第157話 噂の男

「いやぁ~……今日はほんっと助かったぜ!」


「いえ~! こちらこそ丁寧な説明してもらって助かりましたよ!」


 レルヴの街、クエストからの帰路につくエステル一行の姿があった。

 今回の同行者『グレッグ』の言葉にエステルも頭を下げて返事をしている。


単独ソロクエストで稼ぐことはできるんだが、この時期ならギルドからの謝礼が出る分、得なんでな~。ソロで出ているうちに同行の申請がきたら、と思うと待機しちまうんだが、すでに手持ちが尽きて宿を追い出される寸前だったからな~!」


「おぉ……! ぎりぎり乗り越えたということですねっ!」


 そうなる前に単独ソロに出たほうが良かったんじゃ……

 と、エステルとルリーテが唇へ指の腹を押し当てつつ首を傾げているが、エディットは会話に乗っかっている様子である。

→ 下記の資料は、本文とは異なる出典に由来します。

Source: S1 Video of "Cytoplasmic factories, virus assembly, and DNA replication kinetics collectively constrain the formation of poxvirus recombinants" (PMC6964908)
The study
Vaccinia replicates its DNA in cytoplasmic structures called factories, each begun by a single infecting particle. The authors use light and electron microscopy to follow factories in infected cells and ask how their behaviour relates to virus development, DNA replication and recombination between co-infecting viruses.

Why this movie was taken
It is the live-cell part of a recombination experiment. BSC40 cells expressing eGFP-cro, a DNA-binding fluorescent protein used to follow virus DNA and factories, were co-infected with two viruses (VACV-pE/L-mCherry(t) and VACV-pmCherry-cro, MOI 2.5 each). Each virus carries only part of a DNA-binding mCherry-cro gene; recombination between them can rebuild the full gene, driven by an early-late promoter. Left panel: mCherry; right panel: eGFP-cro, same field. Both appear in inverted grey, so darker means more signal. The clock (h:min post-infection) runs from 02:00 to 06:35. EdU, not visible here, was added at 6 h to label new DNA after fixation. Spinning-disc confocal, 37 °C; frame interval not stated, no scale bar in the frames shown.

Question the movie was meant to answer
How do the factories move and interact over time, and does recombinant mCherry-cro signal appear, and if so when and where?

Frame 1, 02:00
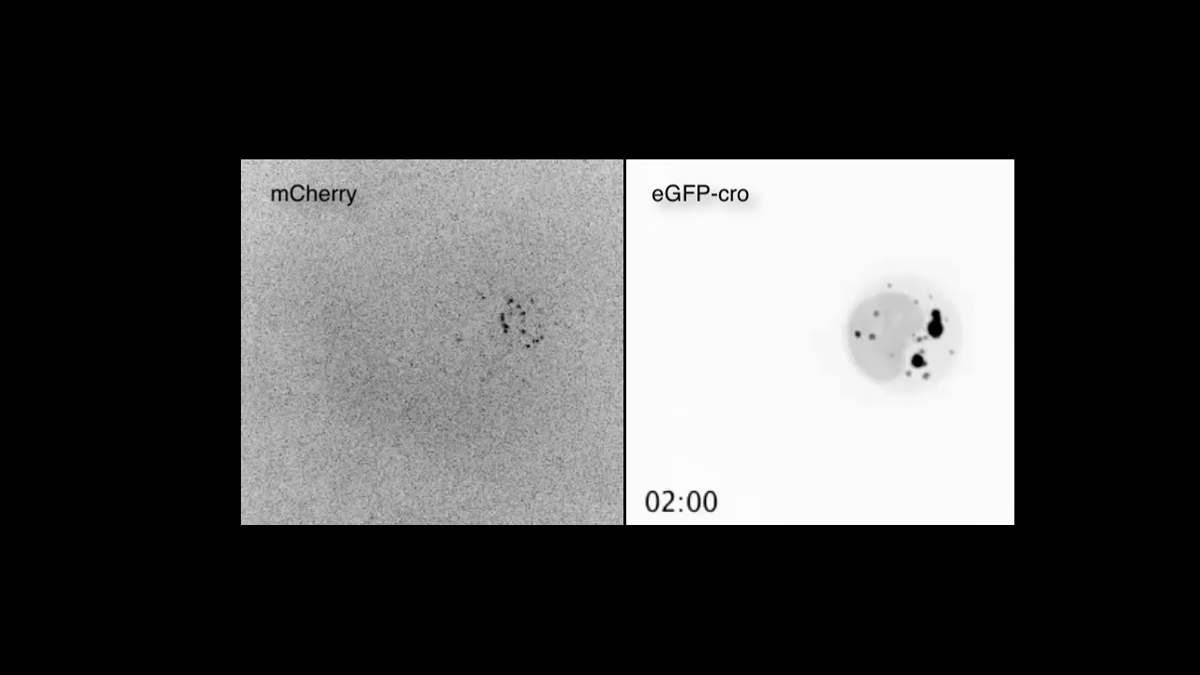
Vaccinia is a DNA virus that never uses the nucleus to replicate: each infecting core releases its genome into the cytoplasm, where viral enzymes copy it in a factory. Here the BSC40 cell makes eGFP-cro, which binds DNA without strong sequence preference, so it marks both host chromatin and viral DNA. At a combined MOI of 5, several particles, often of both viruses, should enter the cell and seed separate factories. Neither virus has a whole mCherry-cro gene; a recombinant can form only where their DNAs meet, and its product must then be transcribed, translated and matured before it shines.

At 2 h, eGFP-cro fills the indented nucleus with diffuse signal. Beside the indentation lie two intense cytoplasmic bodies, one with a lobe, and smaller foci are scattered around them and over the nucleus. The small foci are probably young factories, those over the nucleus perhaps lying above or below it. The large bodies could be advanced factories or pre-existing eGFP-cro aggregates; growth will help tell. The mCherry channel is mostly noise, with fine juxtanuclear puncta that do not reproduce the eGFP-cro pattern. They are probably autofluorescent endosomes or lysosomes, so there is no convincing recombinant signal yet.

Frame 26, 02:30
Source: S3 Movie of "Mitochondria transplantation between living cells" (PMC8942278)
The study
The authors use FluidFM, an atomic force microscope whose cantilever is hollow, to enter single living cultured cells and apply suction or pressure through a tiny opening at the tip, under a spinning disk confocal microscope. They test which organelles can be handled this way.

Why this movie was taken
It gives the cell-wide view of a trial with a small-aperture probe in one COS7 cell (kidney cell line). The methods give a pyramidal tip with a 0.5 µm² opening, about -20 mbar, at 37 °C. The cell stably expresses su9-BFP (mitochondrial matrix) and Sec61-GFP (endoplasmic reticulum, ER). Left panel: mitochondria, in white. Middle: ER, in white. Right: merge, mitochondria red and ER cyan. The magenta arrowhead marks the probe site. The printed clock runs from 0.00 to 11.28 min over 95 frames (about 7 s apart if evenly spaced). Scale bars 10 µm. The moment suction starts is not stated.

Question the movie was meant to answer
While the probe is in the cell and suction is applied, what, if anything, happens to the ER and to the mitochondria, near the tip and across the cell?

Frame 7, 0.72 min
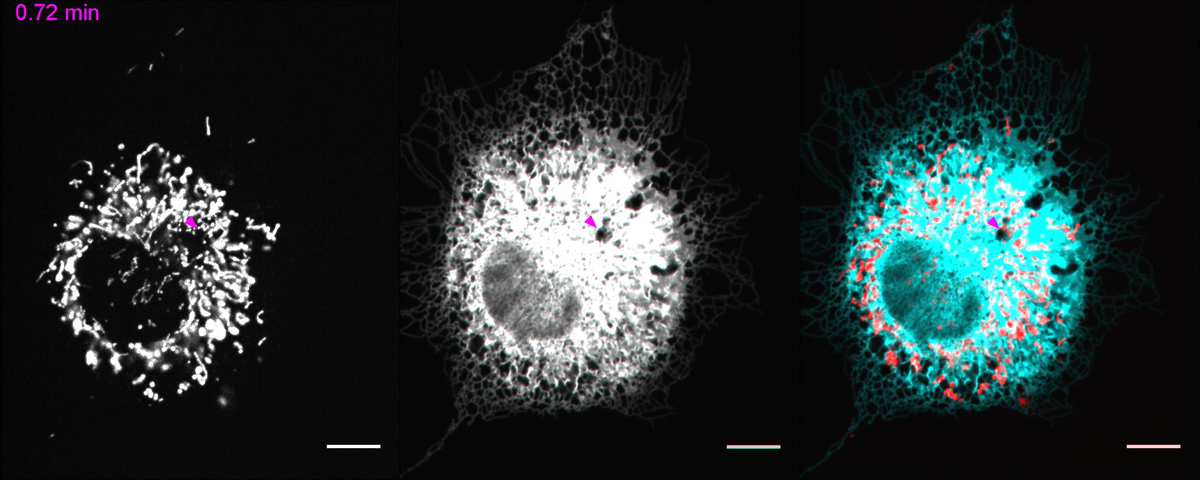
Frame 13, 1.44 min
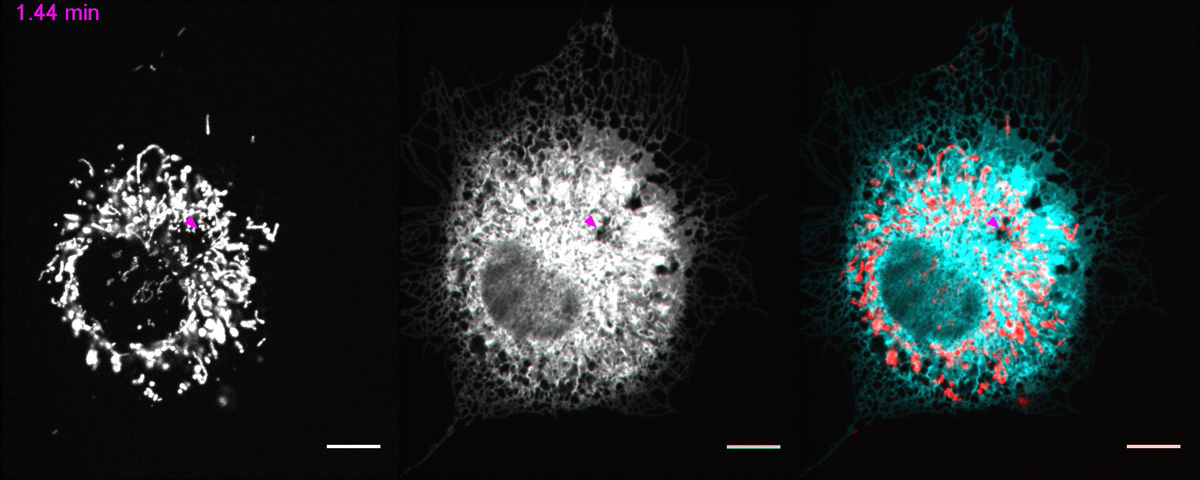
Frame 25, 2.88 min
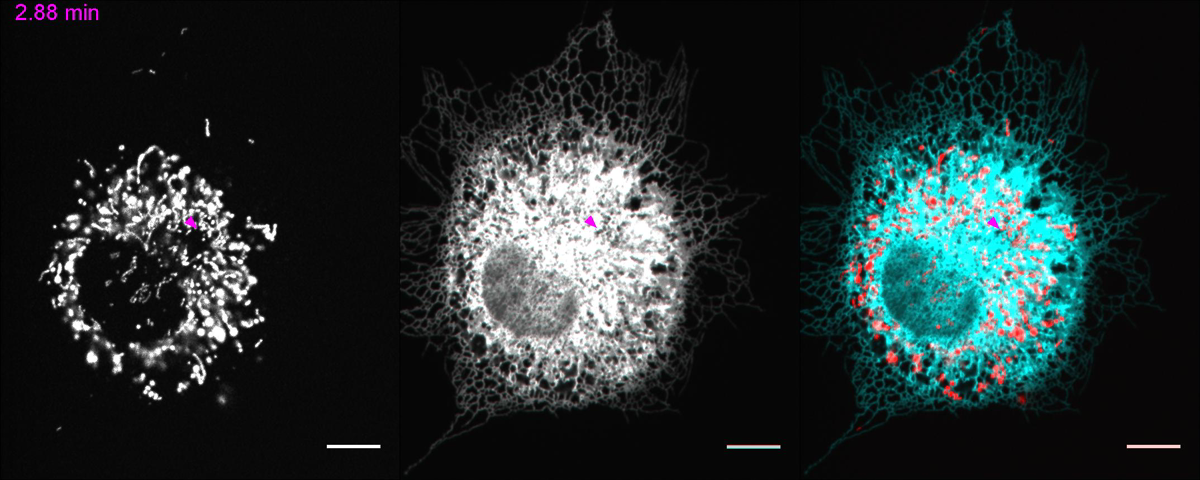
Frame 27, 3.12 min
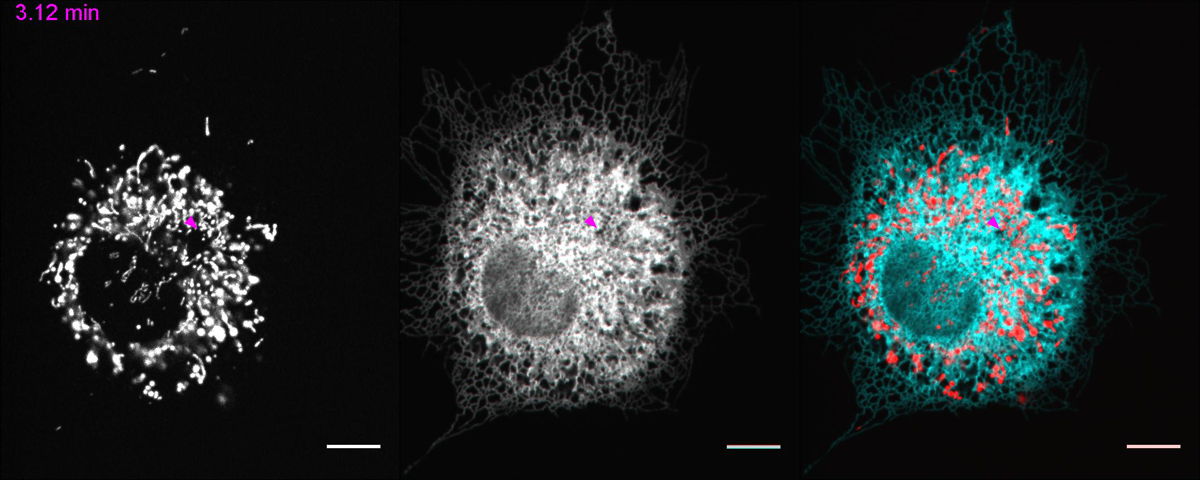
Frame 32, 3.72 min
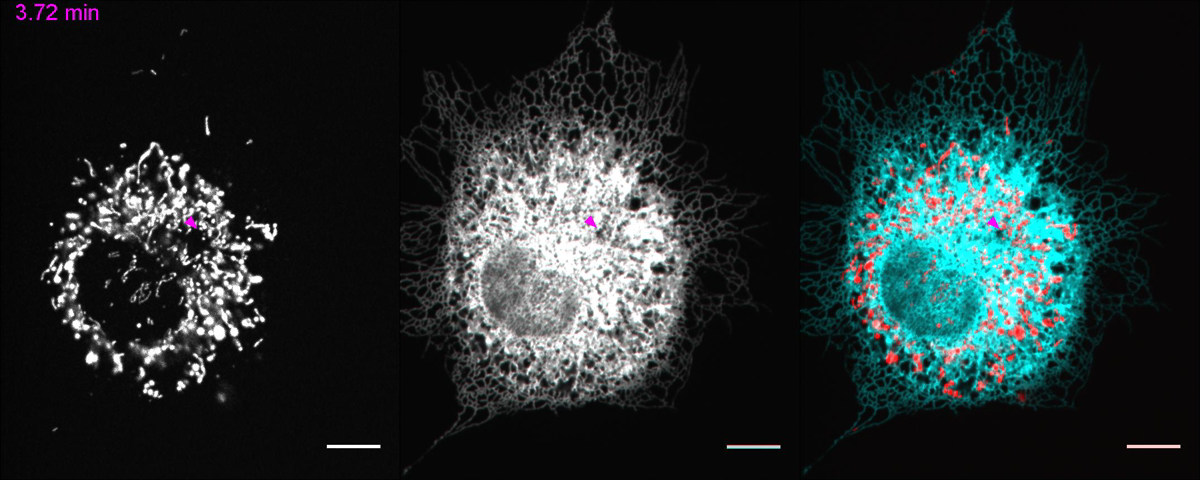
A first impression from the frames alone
The cell-wide response starts as the first ER hole closes, not when it opens: possibly a delayed membrane breakthrough. Seen: the first ER-poor hole opens by 0.24 min and persists to about 1.32 min while mitochondria keep their shape and smooth ER spreads. Between about 1.44 and 1.92 min the hole refills, mitochondria start to shorten and round cell-wide, and smooth sheets start to break into mesh. Inference: if opening the hole had breached the plasma membrane, the global response should have started more than a minute earlier. One reading is that the pyramid first only indented an intact membrane and pushed ER aside. Breakthrough or tip withdrawal at about 1.4-1.7 min would then relax the indentation, so ER returns, and open a leak that triggers the organelle response. A slow signal after true entry, or a focal change, could also fit. The order of events could give a purely optical readout of true penetration.

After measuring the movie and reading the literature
Organelles freeze as ER refills probe hole
In one cell, about a minute and a half after a hollow microscopic needle pushed organelles aside, the ER flowed back into the gap and mitochondria abruptly slowed and then began to round up; this resembles a known freeze after calcium entry, which was not measured here, and does not show that the needle broke through late.

What is missing comes first: this cell has no calcium, dye, force or pressure record, and the ER sequence was seen in one cell only. The cause is therefore untested.

The sequence itself is real. At the probe site a dark hole opens in the ER by 0.24 min, stays until 1.32 min, and fills between 1.44 and 1.92 min. Mitochondria keep their area until frame 14, then shorten and bead. Smooth ER at the upper right border starts to break into mesh from frames 16-19; the left and bottom borders change little, so the ER change is regional rather than cell-wide at first.

A sharper sign was missed. Between 1.68 and 1.80 min mitochondrial motion drops within one 7-second frame, most strongly near the tip and less beyond 18 um. Refilling leads the freeze by two or three frames.

The delayed-breakthrough reading is not supported. Between frames 1 and 2 mitochondria near the tip were pushed outward by half a micrometre. At refill there was no second push and no recoil, though the same measurement detects the first push easily. This speaks against a sudden drop of the tip and against withdrawal; it does not prove that the membrane was open from the start. One result favours withdrawal: the late hole drifts upward with the mitochondria.

The premise also fails in the authors' U2OS calcium movies (three movies, two cells). In S7 the tip enters and pulls on mitochondria for over a minute with no calcium rise. In S8, the same cell, calcium rises about 9 seconds after the push, and mitochondria quieten and become round. In S9 calcium rises almost at once without cell-wide rounding. Thus a delay was seen in 1 of 3, rounding in 1 of 2 with calcium. S8 also shows a small inward movement as calcium starts, which S3 lacks.

A late leak around a tip already in place, with calcium entry, is the likeliest account (about 55%). The nearest paper I opened, on calcium-mediated actin reset, reports that pointed AFM tips above 50 nN trigger calcium-driven ER actin, and that mitochondria and ER stop within seconds and later resume. The freeze is then a new case of a known response; only the ER refill just before it is new, in one cell.

Suction onset could explain the refill: S3 Fig first marks the cantilever at 1:48 and ER change from 2:10. The paper reports the sheet-to-tubule change and calls mitochondria unperturbed; the freeze is not described. I also opened Fig 2 and S6 Fig; the latter shows that pearling by suction does not need calcium.

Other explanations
1. Delayed breakthrough of an intact membrane, about 10%. For: one early push, quiet interval, then response. Against: no second displacement at frames 13-17 (radial flow within +/-0.025 um/frame versus 0.53 at entry); S7 and S8 show entry need not give an early response; high force set point. Deciding test, force log or dye, cannot be run.
2. Tip withdrawal relaxing a dent, about 12%. For: the hole closes, and the late hole minimum moves from y=234 to 229 while mitochondria drift about 4 px the same way, which would suit a wound carried by the cell. Against: no recoil; similarity to frame 1 within 10 um stays 0.67-0.70 through frame 25.
3. Suction onset draws ER to the aperture, about 35% for the refill alone (overlaps with the best account). For: text says ER is pulled to the tip; S3 Fig first marks the cantilever at 1:48. Against: no inward mitochondrial flow; suction time not stated.
4. Slow signal, light stress or stretch-activated calcium without a leak, about 18%. For: the delay, no mechanical cue at 1.4-1.8 min. Against: drop within one 7 s frame.
5. Focal or display artefact, under 5%. Gain step is at frame 7, not 15; correlation is insensitive to gain.

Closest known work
PMC5140269 (CaAR, opened in passages), nearest: same - pointy AFM tip as trigger, calcium influx, mitochondria and ER immobilised within seconds, later recovery; differs - MCF-7 and HeLa for the organelle tests, actin and calcium imaged, no suction or parked hollow probe. Left as new: only the order in one COS7 cell, ER refilling around the probe site 14-22 s before the freeze.
PMC8942278 (source, opened): same cell and setup; S7/S8 separate entry from calcium influx; differs - hole and arrest are not timed.
PMC8032717 (opened): penetration read from force curves; other tips, no organelle readout.
PMC6057332 (opened): FluidFM review; no delayed leak in the passages read.
PMC7044169 (abstract only): wounding gives reversible calcium- and MIRO-1-dependent mitochondrial fragmentation. PMC2668765 (abstract only): reversible ER fission in neurons. PMC2018699 was opened by mistake and is unrelated.

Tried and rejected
Hole centroid by thresholding locked onto the arrowhead when the hole was shallow and was not used. Elongation ratio was uninformative in S3 because mitochondria overlap. First script failed on a missing module. Mitochondrial drift of about 4 px develops after 3 min and does not explain 1.8 min. S7, S8 and S9 contain image-jump frames with noisy flow, so only large tip-centred pushes were used; S9 has two push steps (frames 29 and 33), so its entry time is uncertain. S8 bleaching and display rescaling limit its motion measure. Focus, gain and lateral drift were checked and rejected for frames 13-17. Not run: calcium, dye, force, pressure, unprobed-cell and indentation-only controls; no such data are available for S3.

「ああ! これでまたしばらくは持ちそうだ! それじゃーオレはあっちの宿だからここでお別れだ! 今はフリーだから同行に限らず臨時パーティでも呼んでくれると助かるぜ!」


 手を上げながら差し掛かった道を曲がって行くグレッグ。


「はい! ありがとうございました!」


 エステルが答え、三種さんにん揃って後ろ姿へ手を振る。

 グレッグの姿が見えなくなったことを確認すると、彼女たちは顔を突き合わせた。


「ん~……わたしとしては何も問題なかった……と思う」


わたしも同感です。むしろ意思疎通コミュニケーション能力が高いので、むしろこのような初見の同行に向いているとさえ感じました」


「あたしも他の方となんら違いを感じませんでしたねっ。やはり噂は噂ということではないでしょうかっ?」

『チププッ!』


 エステルたちがこのように解散直後でありながら、観察結果を共有しているのは理由わけがあった。



◇◆

「立場上、私たちが申請を断ることはできませんが……ん~……」


 休息日の夜の一幕である。

 エディットからのリクエストを受け、翌日の同行者の申請にグレッグの名前を出した際、受付の受精種エルフの男がやや神妙な面持ちを見せたのである。


「何か気掛かりなことがあるんですか……?」


 続く言葉を吟味する男へエステルが身を乗り出しながら問いかけた。


「紹介所側の立場として噂に踊らされるわけにはいかないのですが……」


 男は前置きとばかりに咳払いを挟む。


「グレッグさんは以前組んだ臨時パーティが壊滅しているのです」


 私情を取り払い、ありのままの事実だけを述べた。

 それをどう咀嚼するかはエステルあなたたち次第と言わんばかりに。


「それ自体は珍しいことではありません。ですが……彼はその時、無傷で生還しています」


 受付の男は真っすぐ見据えたエステルから目を逸らすことはない。


「報告じたいも彼が行っており、その際に自身は奇襲で気を失っていて正確な事情を把握していない、とのことです。そして補足するなら、その当時のパーティメンバーは一種ひとりも見つかっていません。死体すらも……です」


 事実だけを羅列した説明を終えると、男は視線を下げる。

 現状であれば、わざわざいわくつきの相手を選ぶことはない、そう告げるように。


「はい……! ご説明ありがとうございます。でも……噂は噂……ってこともあるので、申請お願いします!」


「そう……ですか……。分かりました。それでは明日に予定を組みますので、十分に気を付けていってらっしゃいませ」



◇◆

「考えられるのは昨日の口調からすると、はぐれ星団とかに対する種身売買じんしんばいばいとか、パーティの役割を全うせずに逃げ出した、とかそういうことを伝えたかったんだよね?」


「そうだと思いますねっ! でも至って普通の同行だったので! というか、あたしが推薦しておいてなんですが、エステルさんもよく決断をしてくれたとは思っています……」


 宿への帰路につきながら昨日のやりとりを振り返っている。

 エディットはエディットで自身の提案ということもあり、いつも以上に気を張っていたことはたしかであろう。


「何かあるにせよそこまで心配はしていませんでした。エステル様が本種ほんにんを見ていたので」


 やや伝わりづらいルリーテの納得理由であり、当然の如くエディットとチピが、揃って首を傾げつつ、二種ふたりの顔を見上げていた。